YOUR OBJECTIVE
An exact copy of every entry is needed, with the images left out.

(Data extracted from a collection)
▽

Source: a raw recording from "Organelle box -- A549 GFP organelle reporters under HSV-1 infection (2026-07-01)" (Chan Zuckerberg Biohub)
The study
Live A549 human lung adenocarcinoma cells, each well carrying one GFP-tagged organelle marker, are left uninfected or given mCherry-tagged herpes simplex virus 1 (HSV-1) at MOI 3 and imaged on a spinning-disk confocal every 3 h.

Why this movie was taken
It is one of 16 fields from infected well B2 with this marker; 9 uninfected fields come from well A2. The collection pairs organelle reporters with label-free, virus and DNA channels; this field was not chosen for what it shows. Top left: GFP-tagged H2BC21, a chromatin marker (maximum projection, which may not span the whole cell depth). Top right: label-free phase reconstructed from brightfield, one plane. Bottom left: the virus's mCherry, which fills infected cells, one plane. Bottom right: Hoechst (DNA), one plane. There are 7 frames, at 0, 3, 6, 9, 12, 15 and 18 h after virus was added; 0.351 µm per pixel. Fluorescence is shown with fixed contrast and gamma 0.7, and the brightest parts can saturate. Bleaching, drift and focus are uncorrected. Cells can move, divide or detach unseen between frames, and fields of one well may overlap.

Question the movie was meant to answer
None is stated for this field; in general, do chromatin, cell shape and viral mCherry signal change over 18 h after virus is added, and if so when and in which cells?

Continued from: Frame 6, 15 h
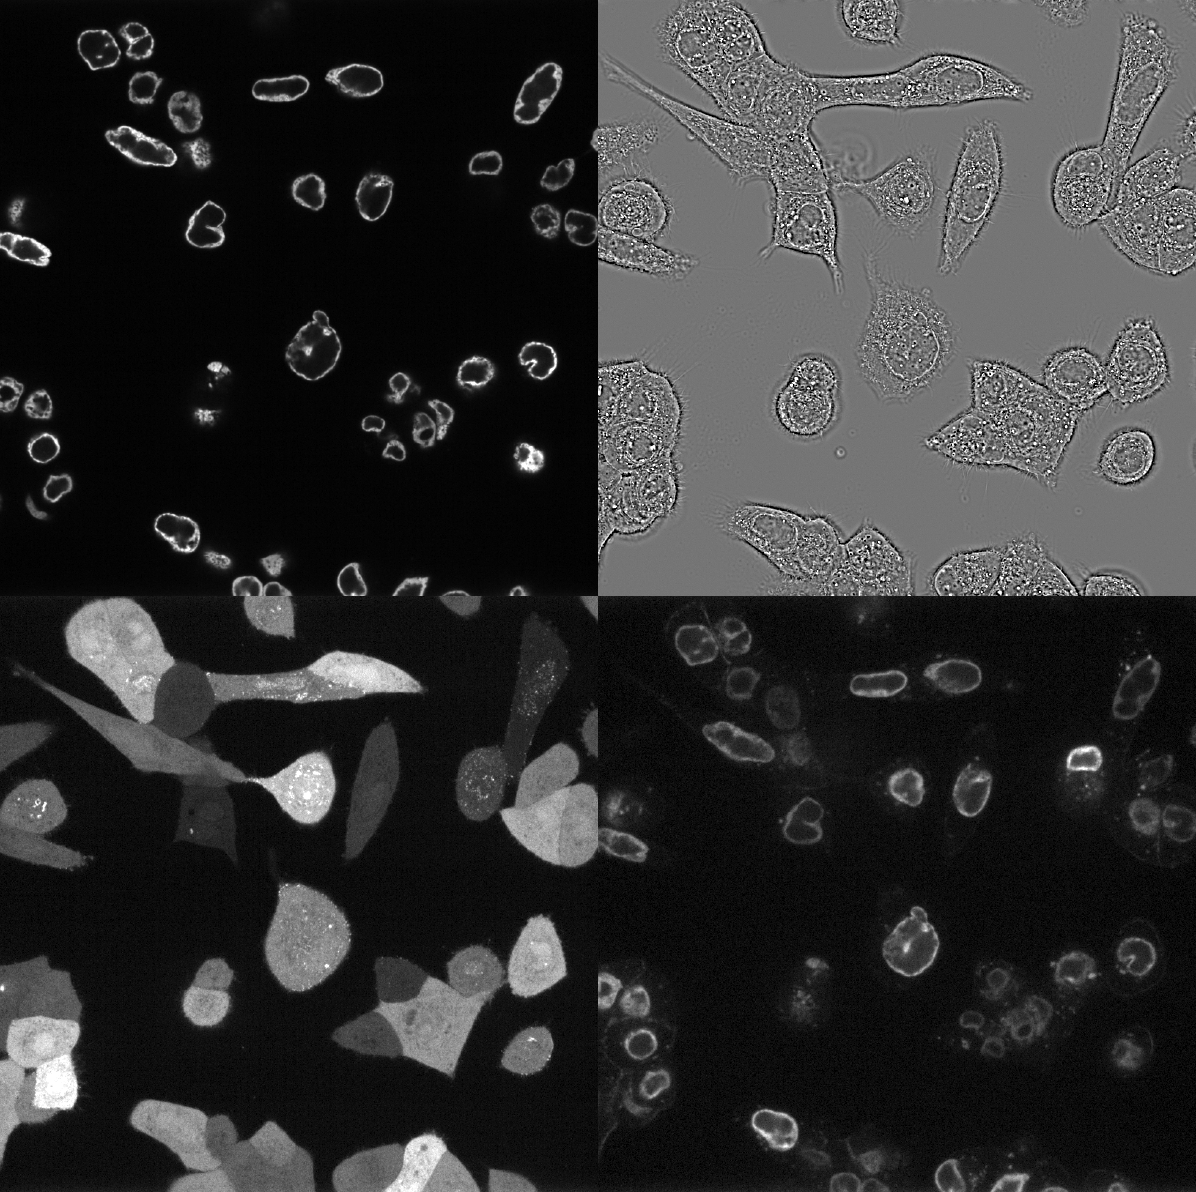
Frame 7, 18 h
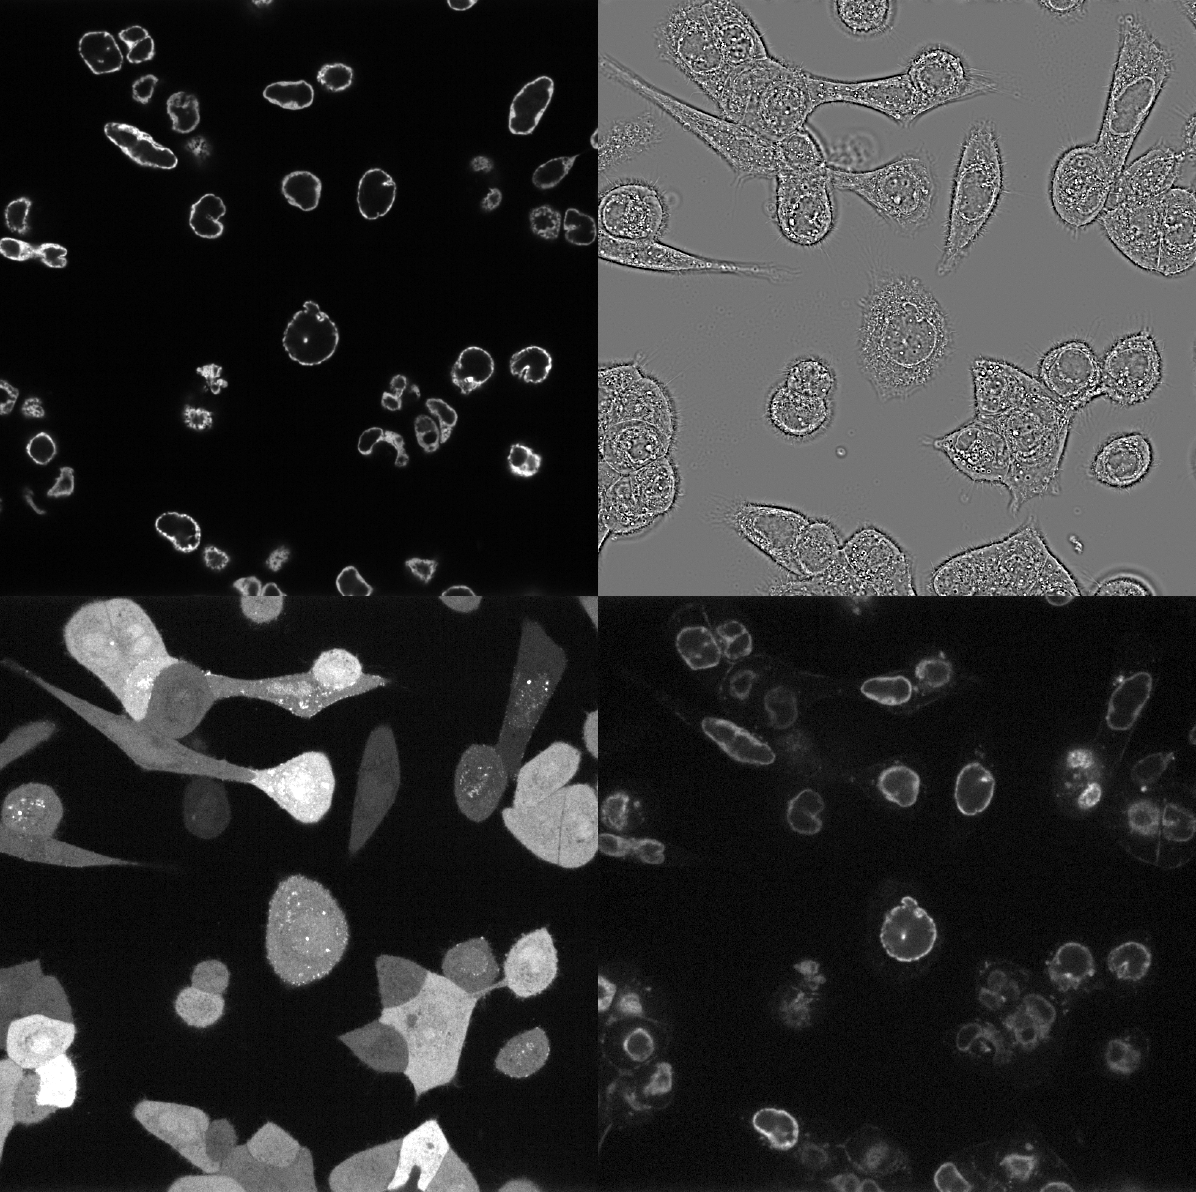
Late infection now brings a second, patchy round of contraction while infected nuclei keep their chromatin shells. The bright spindle at the end of the top chain collapses into a ball against its punctate neighbour, and its H2BC21 shell rounds with it, its profile falling from about 195 to 115 µm², partly perhaps because the rounded cell lifts its nucleus. The dim, footed cell below the top cluster also rounds. Loss of adhesion or cytoskeletal tension probably drives both, yet their differing mCherry levels suggest that reporter abundance does not set the timing. Meanwhile, a cell at the left edge extends a long tail and its nucleus narrows into a dumbbell, so shape control persists.

The large central cell loses its remaining tail, and the net-like flank of its chromatin rim resolves into a round outline, so that distortion was transient. The rim is not smooth, however: H2BC21 now forms beads separated by small gaps, which could be chromatin breaks or the limits of focus and resolution. In the Hoechst-bright cell, the compact rim gives way to two separate chromatin bodies, possibly nuclear fragmentation or two lobes cut by the optical plane.

mCherry rises only slightly overall, by about 15%, though some late cells still brighten two- to threefold. Most cells remain attached, without obvious widespread lysis.

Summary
HSV-1 delivers its genome to the nucleus and, as known from other work, builds replication compartments there that push host chromatin outward. At 0 h these A549 cells were spread, with meshed H2BC21 chromatin and no detectable mCherry. By 3 h about a dozen had contracted, leaving retraction fibres, although only one, with perhaps a second at the field edge, showed faint mCherry, and one had a chromatin rim. By 6 h mCherry was weakly detectable in about twenty cells, including most of those that contracted early, and many nuclei contained large chromatin-poor voids. From 6 to 9 h reporter expression rose roughly tenfold, and the large central nucleus changed from a mesh to a thin shell while swelling from about 245 µm² at 6 h to about 370 µm² at 12 h. Late responders, such as the elongated upper-right cell, followed at 12 h. By 15 h some multi-chambered nuclei had become single cavities, probably as compartments merged. Many contracted cells tapered or respread between 9 and 15 h, so the early rounding was not terminal. By 18 h a few had rounded again, but most stayed attached, with chromatin still at the nuclear edge.

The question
The movie clearly shows that all three features change, and two uninfected fields from well A2 show none of these changes: their cells stay spread, chromatin stays meshed and mCherry stays at background. Those fields also contain mitotic figures, and their nuclear profiles nearly double by 18 h, whereas no clear mitosis appears here, in line with the cell-cycle block known for HSV-1 (PMC5676043). Cell shape changes first, at 3 h, mostly before detectable mCherry. Chromatin displacement appears in one cell at 3 h, spreads through 6 and 9 h, and reaches nearly every clearly imaged nucleus by 12 h. mCherry is weak at 6 h, accelerates by 9 h, then rises unevenly and nearly levels off by 18 h. Late responders show displacement at 9 to 12 h while mCherry is faint; one faintly positive cell at 6 h kept even chromatin, so the order is not universal. Three-hour gaps and a fixed detection contrast limit exact ordering. The controls tie early contraction to the infected well, where a second field also contracts by 3 h and a third only by 6 h, but no marker identifies its cause. Small nuclear profiles in rounded cells are hard to read, because several nuclei left the imaged depth and reappeared as cells flattened.

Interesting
1. Reporter level and nuclear remodelling are loosely linked. The dim cell below the top cluster has chromatin voids by 6 to 9 h, yet at 18 h its mCherry is only about a fifth of the large central cell's. Reporter expression or viral protein synthesis may be limited after replication compartments form. I am fairly confident of the mismatch, not its cause. Tracking ICP4, ICP8 and a late protein alongside mCherry would test it.

2. The large central nucleus has a smooth chromatin rim at 9 h but a beaded one at 18 h; fine-scale H2BC21 variation along the rim about doubles. Gaps could open routes for capsids to reach the envelope, as X-ray tomography of infected nuclei proposes (PMC5378911). The beading is measurable in this nucleus, but confidence in capsid routes is low, because the visible gaps are far coarser than a capsid and focus could contribute. Super-resolution imaging of H2B, lamin and capsids would test it.

3. Bright mCherry puncta accumulate over or beside nuclei in the late-expressing upper-right cells, rising from about a dozen or fewer per cell at 12 h to about 40 at 15 h while diffuse mCherry also climbs two- to threefold. They could be lysosomal mCherry, aggregates or assembly sites. The puncta are clear; their identity is unknown. Lysosome, Golgi and capsid markers, with z-stacks, would distinguish these.

△

TASK ANSWER
Source: a raw recording from "Organelle box -- A549 GFP organelle reporters under HSV-1 infection (2026-07-01)" (Chan Zuckerberg Biohub)
The study
Live A549 human lung adenocarcinoma cells, each well carrying one GFP-tagged organelle marker, are left uninfected or given mCherry-tagged herpes simplex virus 1 (HSV-1) at MOI 3 and imaged on a spinning-disk confocal every 3 h.

Why this movie was taken
It is one of 16 fields from infected well B2 with this marker; 9 uninfected fields come from well A2. The collection pairs organelle reporters with label-free, virus and DNA channels; this field was not chosen for what it shows. Top left: GFP-tagged H2BC21, a chromatin marker (maximum projection, which may not span the whole cell depth). Top right: label-free phase reconstructed from brightfield, one plane. Bottom left: the virus's mCherry, which fills infected cells, one plane. Bottom right: Hoechst (DNA), one plane. There are 7 frames, at 0, 3, 6, 9, 12, 15 and 18 h after virus was added; 0.351 µm per pixel. Fluorescence is shown with fixed contrast and gamma 0.7, and the brightest parts can saturate. Bleaching, drift and focus are uncorrected. Cells can move, divide or detach unseen between frames, and fields of one well may overlap.

Question the movie was meant to answer
None is stated for this field; in general, do chromatin, cell shape and viral mCherry signal change over 18 h after virus is added, and if so when and in which cells?

Continued from: Frame 6, 15 h
Frame 7, 18 h
Late infection now brings a second, patchy round of contraction while infected nuclei keep their chromatin shells. The bright spindle at the end of the top chain collapses into a ball against its punctate neighbour, and its H2BC21 shell rounds with it, its profile falling from about 195 to 115 µm², partly perhaps because the rounded cell lifts its nucleus. The dim, footed cell below the top cluster also rounds. Loss of adhesion or cytoskeletal tension probably drives both, yet their differing mCherry levels suggest that reporter abundance does not set the timing. Meanwhile, a cell at the left edge extends a long tail and its nucleus narrows into a dumbbell, so shape control persists.

The large central cell loses its remaining tail, and the net-like flank of its chromatin rim resolves into a round outline, so that distortion was transient. The rim is not smooth, however: H2BC21 now forms beads separated by small gaps, which could be chromatin breaks or the limits of focus and resolution. In the Hoechst-bright cell, the compact rim gives way to two separate chromatin bodies, possibly nuclear fragmentation or two lobes cut by the optical plane.

mCherry rises only slightly overall, by about 15%, though some late cells still brighten two- to threefold. Most cells remain attached, without obvious widespread lysis.

Summary
HSV-1 delivers its genome to the nucleus and, as known from other work, builds replication compartments there that push host chromatin outward. At 0 h these A549 cells were spread, with meshed H2BC21 chromatin and no detectable mCherry. By 3 h about a dozen had contracted, leaving retraction fibres, although only one, with perhaps a second at the field edge, showed faint mCherry, and one had a chromatin rim. By 6 h mCherry was weakly detectable in about twenty cells, including most of those that contracted early, and many nuclei contained large chromatin-poor voids. From 6 to 9 h reporter expression rose roughly tenfold, and the large central nucleus changed from a mesh to a thin shell while swelling from about 245 µm² at 6 h to about 370 µm² at 12 h. Late responders, such as the elongated upper-right cell, followed at 12 h. By 15 h some multi-chambered nuclei had become single cavities, probably as compartments merged. Many contracted cells tapered or respread between 9 and 15 h, so the early rounding was not terminal. By 18 h a few had rounded again, but most stayed attached, with chromatin still at the nuclear edge.

The question
The movie clearly shows that all three features change, and two uninfected fields from well A2 show none of these changes: their cells stay spread, chromatin stays meshed and mCherry stays at background. Those fields also contain mitotic figures, and their nuclear profiles nearly double by 18 h, whereas no clear mitosis appears here, in line with the cell-cycle block known for HSV-1 (PMC5676043). Cell shape changes first, at 3 h, mostly before detectable mCherry. Chromatin displacement appears in one cell at 3 h, spreads through 6 and 9 h, and reaches nearly every clearly imaged nucleus by 12 h. mCherry is weak at 6 h, accelerates by 9 h, then rises unevenly and nearly levels off by 18 h. Late responders show displacement at 9 to 12 h while mCherry is faint; one faintly positive cell at 6 h kept even chromatin, so the order is not universal. Three-hour gaps and a fixed detection contrast limit exact ordering. The controls tie early contraction to the infected well, where a second field also contracts by 3 h and a third only by 6 h, but no marker identifies its cause. Small nuclear profiles in rounded cells are hard to read, because several nuclei left the imaged depth and reappeared as cells flattened.

Interesting
1. Reporter level and nuclear remodelling are loosely linked. The dim cell below the top cluster has chromatin voids by 6 to 9 h, yet at 18 h its mCherry is only about a fifth of the large central cell's. Reporter expression or viral protein synthesis may be limited after replication compartments form. I am fairly confident of the mismatch, not its cause. Tracking ICP4, ICP8 and a late protein alongside mCherry would test it.

2. The large central nucleus has a smooth chromatin rim at 9 h but a beaded one at 18 h; fine-scale H2BC21 variation along the rim about doubles. Gaps could open routes for capsids to reach the envelope, as X-ray tomography of infected nuclei proposes (PMC5378911). The beading is measurable in this nucleus, but confidence in capsid routes is low, because the visible gaps are far coarser than a capsid and focus could contribute. Super-resolution imaging of H2B, lamin and capsids would test it.

3. Bright mCherry puncta accumulate over or beside nuclei in the late-expressing upper-right cells, rising from about a dozen or fewer per cell at 12 h to about 40 at 15 h while diffuse mCherry also climbs two- to threefold. They could be lysosomal mCherry, aggregates or assembly sites. The puncta are clear; their identity is unknown. Lysosome, Golgi and capsid markers, with z-stacks, would distinguish these.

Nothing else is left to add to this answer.